La Cour de cassation considère que la faute inexcusable de l’employeur est constituée par la réunion de l’inexécution de l’obligation de sécurité et du cumul entre la conscience du danger et l’inaction de l’employeur :

 

« Le manquement à l’obligation légale de sécurité et de protection de la santé à laquelle l’employeur est tenu envers le travailleur a le caractère d’une faute inexcusable lorsque l’employeur avait ou aurait dû avoir conscience du danger auquel était soumis le travailleur et qu’il n’a pas pris les mesures nécessaires pour l’en préserver ». (Cass. soc., 28 février 2002, n° 00-10.051, FP-P+B+R+I A0806AYI).

 

Le bénéfice de la faute inexcusable de l’employeur est de droit pour le salarié qui serait victime d’un accident ou une maladie professionnelle alors que lui-même ou un membre du CSE avait signalé à l’employeur le risque qui s’est matérialisé (C. trav., art.
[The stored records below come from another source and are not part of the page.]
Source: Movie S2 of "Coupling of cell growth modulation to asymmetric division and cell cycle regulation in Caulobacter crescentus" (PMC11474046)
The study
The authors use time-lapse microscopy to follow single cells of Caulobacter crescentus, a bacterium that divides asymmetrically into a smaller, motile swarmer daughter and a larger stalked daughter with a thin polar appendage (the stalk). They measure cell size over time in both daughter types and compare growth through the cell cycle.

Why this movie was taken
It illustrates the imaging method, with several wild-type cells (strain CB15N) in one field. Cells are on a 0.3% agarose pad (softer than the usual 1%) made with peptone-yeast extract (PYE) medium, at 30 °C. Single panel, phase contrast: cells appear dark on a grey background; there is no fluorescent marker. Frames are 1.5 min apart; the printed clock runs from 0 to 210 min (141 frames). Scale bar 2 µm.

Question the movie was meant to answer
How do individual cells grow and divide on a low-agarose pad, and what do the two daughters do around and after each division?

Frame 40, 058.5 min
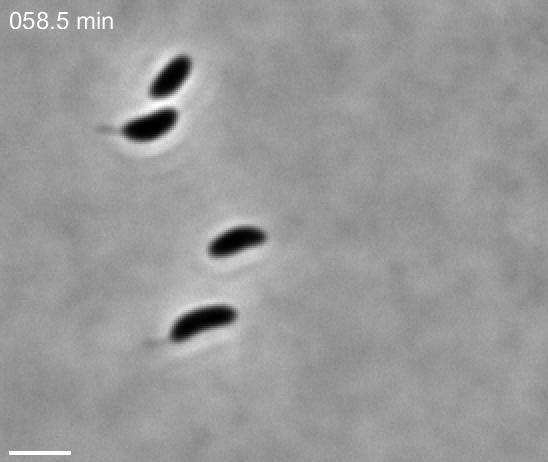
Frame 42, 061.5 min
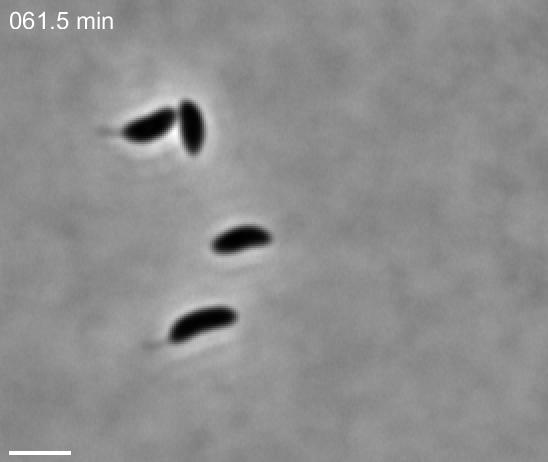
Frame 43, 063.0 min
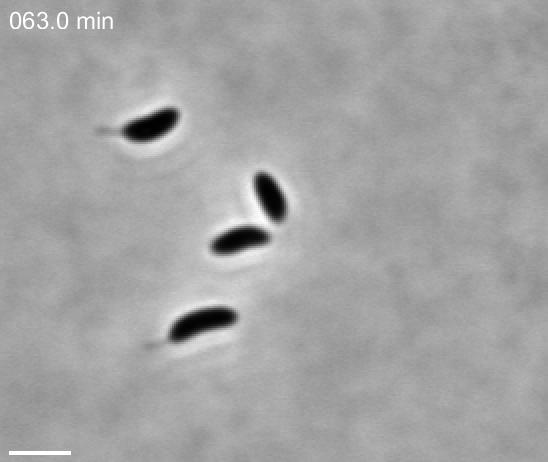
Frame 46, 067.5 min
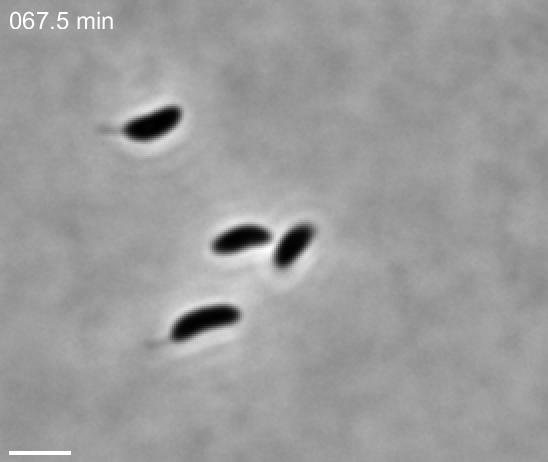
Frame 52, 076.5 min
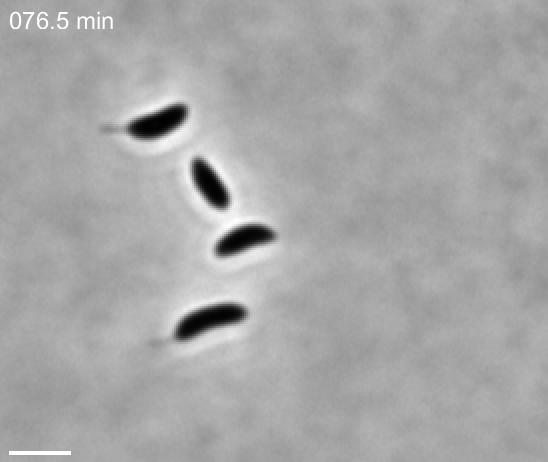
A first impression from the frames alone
A slow swarmer growth phase outlasts stalk appearance and ends near waist formation. Seen: swarmers elongate at about 6-8 nm/min while siblings elongate at 13-14. Stalks are visible by about 91.5 and 105-109.5 min, but the rate doubles only after about 130 min, as waists approach. Known: swarmers shift from dispersed to midcell wall synthesis after differentiation. Inference: the rate change may follow the midcell machinery rather than loss of motility or stalk building. Rolling of curved cells affects early swarmer length most, but both swarmers were nearly still through most of the slow phase.

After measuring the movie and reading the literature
Young swarmers grow slowly, then gradually catch up
In three of three trackable wild-type newborn motile Caulobacter cells, growth was slow at first and sped up 5 to 30 minutes after the stalk appeared and before a clear waist; the slowdown and recovery are the source paper's own main result, and the apparent late doubling in length is partly an effect of the cell pinching in two.

Caulobacter division yields a motile swarmer, which must differentiate before replicating its DNA, and a stalked cell that starts almost at once. The first reader saw both Movie S2 swarmers lengthen at about half their siblings' rate, grow stalks while still slow, and double their length growth only as waists approached, and suggested that midcell wall machinery ends the slow phase.

What counts against it comes first. The doubling is in length; in area the rise is only 1.25-1.4 fold (2 of 2 Movie S2 swarmers). In volume, 1 of 2 fits a single constant rate. The change is smooth, not a switch. Nothing in these movies labels midcell synthesis, so the proposed cause is untested.

What is seen is a slow phase with recovery before the waist. Using only frames before a 0.03 µm waist, area growth accelerates in 3 of 3 trackable wild-type swarmers, two in Movie S2 and one in Movie S1. Over whole traces the Movie S1 case is weak. Movie S2's two siblings keep a steady area rate in the same frames, so drift or focus is unlikely.

Length exaggerates the late part. Stalked sibling A's relative length rate climbs from 0.52 to 0.78 %/min as it pinches, while its area rate stays at 0.52-0.58. Pinching geometry therefore probably contributes to the swarmers' doubling as well.

On timing, the area break follows the stalk's half-rise by 30 and 18 min in Movie S2 and by 5-8 min in Movie S1, and leads the 0.03 µm waist by 17-24 min. The claim that slow growth outlasts stalk appearance thus holds in area in 3 of 3, but by very different margins, and in length it is unresolved in Movie S1. "Ends near waist formation" holds only loosely, and cutting the fits at the waist favours it. Movie S3 cannot help, because both its siblings slow together.

The paper already plots the phenomenon. Swarmer area growth reaches a minimum near 0.28 of the cycle and recovers to about 0.65 (Fig. 1E), gradually after G1/S (Fig. 2B); on the cytokinesis clock it stays low to about 0.5 (Fig. 4C), also on 1% agarose (Fig. S4C). Only the alignment to stalk and waist is absent.

FtsZ-dependent midcell elongation before constriction is established (PMC8429850), so the reader's idea is reasonable. But G1 exit, midcell synthesis and waist follow one another, and three unlabelled cells cannot separate them. The observation is partly confirmed, mostly known, and of low further interest.

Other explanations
A. Midcell wall-synthesis machinery ends the slow phase (reader's inference): about 20%, untested. For: pre-waist area breaks lead the 0.03 µm waist by a fairly constant 17-24 min in 3 of 3, whereas lag after the stalk varies from 5 to 30 min; FtsZ-dependent medial elongation begins before constriction (PMC8429850). Against: fits were cut at the waist, which favours this result; full-window area breaks lead by 12-26 min and are less regular; no midcell label; 1 of 1 testable stalked sibling does not accelerate before its waist.
B. Recovery tied to differentiation or stalk appearance: about 25% as a correlate. For: Movie S1, lag only 5-8 min in area and not resolved in length. Against: lag 18-30 min in the 2 Movie S2 swarmers.
C. Constant relative growth, all change from shape: about 10%. For: swarmer B volume. Against: swarmer A volume (0.44 to 0.56 %/min) and pre-waist area in 3 of 3.
D. Rolling or tilt of swarmers: about 5% for the fitted window. It corrupts earlier frames (area 0.90 µm² at 66 min in swarmer B), so fits start at 84 min in Movie S2; the true start of the slow phase is unmeasured.
E. Drift, focus, bleaching: unlikely in Movie S2, since siblings differ in the same frames; cannot be excluded in Movie S3.

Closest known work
Nearest: PMC11474046 (source, opened): same slow phase and gradual recovery in area, 90-353 swarmers by analysis. Left over: timing against stalk appearance and waist, in 3 cells.
PMC8429850 (opened): FtsZ-dependent, MreB/PBP2-independent midcell elongation before constriction in synchronised swarmers; in the parts read, snapshots of wall label, not single-cell growth rates.
PMC11134071 (opened): microfluidic stalked cells; restates an earlier crossover from lateral to septal growth at about 0.63 of the cycle. Similar timing idea, not swarmers. The original crossover paper was searched for and not found in the open set.
PMC5760450 (opened): synchronised swarmers on 1% agarose PYE, elongation measured before and during constriction (28.2 nm/min during, wild type); no stalk timing in the passages read.
PMC4894450 (opened): stalked cells; length exponential, constriction governed by the same time constant.
PMC11996336 (abstract only): Caulobacter elongation rates rise through the cycle.

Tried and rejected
First-pass volume and waist: width clipped at 0.43 µm. Threshold 60: pinched cells split late and the fit chases that artefact. Swarmer frames before 84 min in Movie S2: motion and tilt. Movie S3 as a replication-marked test: both siblings slow together. Movie S3 stalk onset: neighbouring cell dominates the signal. A sharp switch: a smooth rise fits as well in the 2 Movie S2 swarmers. My earlier statement that Movie S1 recovery coincides with the stalk was narrowed: in area it lags by 5-8 min, in length it is not resolved. Pre-waist test for the two Movie S2 stalked siblings: too few clean frames.

L. 4131-4; Cass. soc., 17 juillet 1998, n° 96-20.988).

 

Ainsi, la victime qui a transmis à son employeur, une lettre anonyme de menaces d’agression physique à son encontre, bénéfice de la faute inexcusable de droit, la transmission de ce courrier représentant le signalement d’un risque avéré (Cass. civ. 2, 8 juillet 2021, n° 19-25.550, F-B).

 

En l’espèce, un ancien mineur de fond a adressé une déclaration de maladie professionnelle (silicose) à la Caisse autonome nationale de Sécurité sociale dans les mines. Cette dernière a pris en charge cette maladie et a reconnu un taux d’incapacité partielle de 5 %, porté à 70 % à la suite du diagnostic d’un cancer broncho-pulmonaire.

 

La victime a alors saisi une juridiction de Sécurité sociale d’une action en reconnaissance de la faute inexcusable de l’employeur.

 

Pour fixer à une certaine somme l’indemnisation des souffrances physiques et morales endurées par la victime, la Cour d’appel relève que la silicose dont celle-ci était atteinte a évolué vers une pathologie plus grave, à savoir un cancer broncho-pulmonaire primitif ayant conduit à une réévaluation de son taux d’incapacité permanente partielle, et que l’intéressée a subi de lourds traitements visant à combattre et à faire régresser ce cancer.

 

L’arrêt retient ensuite que les souffrances physiques et morales liées à ces soins et à leurs effets secondaires ont constitué un préjudice distinct qui n’a pas été indemnisé par la rente servie à la victime jusqu’à son décès (CA Metz, 7 février 2019, n° 17/02210).

 

A ce titre, elle retient que la victime était âgée de 66 ans quand a été posé le diagnostic d’une pathologie irréversible due à la présence de poussière de silice dans ses poumons et elle constate la forte inquiétude causée par cette annonce sur le salariée.

 

Elle en déduit qu’un préjudice spécifique distinct est démontré et doit donc être indemnisé.

 

Dans son arrêt du 17 juin la Haute juridiction casse et annule l’arrêt rendu par les juges du fond, au motif qu’

 

 «  En statuant ainsi, par des motifs impropres à démontrer en quoi les souffrances physiques et morales endurées par la victime étaient distinctes de celles réparées au titre du déficit fonctionnel permanent, la cour d’appel a violé les textes susvisés. »

 

Cass. civ. 2, 17 juin 2021, n° 19-15.065, F-D

 

Ainsi,

 

« il résulte des articles L. 434-1, L. 434-2, L. 452-2 du Code de la Sécurité sociale que la rente versée à la victime d’un accident du travail indemnise, d’une part, les pertes de gains professionnels et l’incidence professionnelle de l’incapacité, d’autre part, le déficit fonctionnel permanent ; sont réparables en application de l’article L. 452-3 du Code de la Sécurité sociale, les souffrances physiques et morales non indemnisées au titre du déficit fonctionnel permanent ; à cette fin, les juges du fond doivent démonter en quoi les souffrances physiques et morales endurées par la victime étaient distinctes de celles réparées au titre du déficit fonctionnel permanent. »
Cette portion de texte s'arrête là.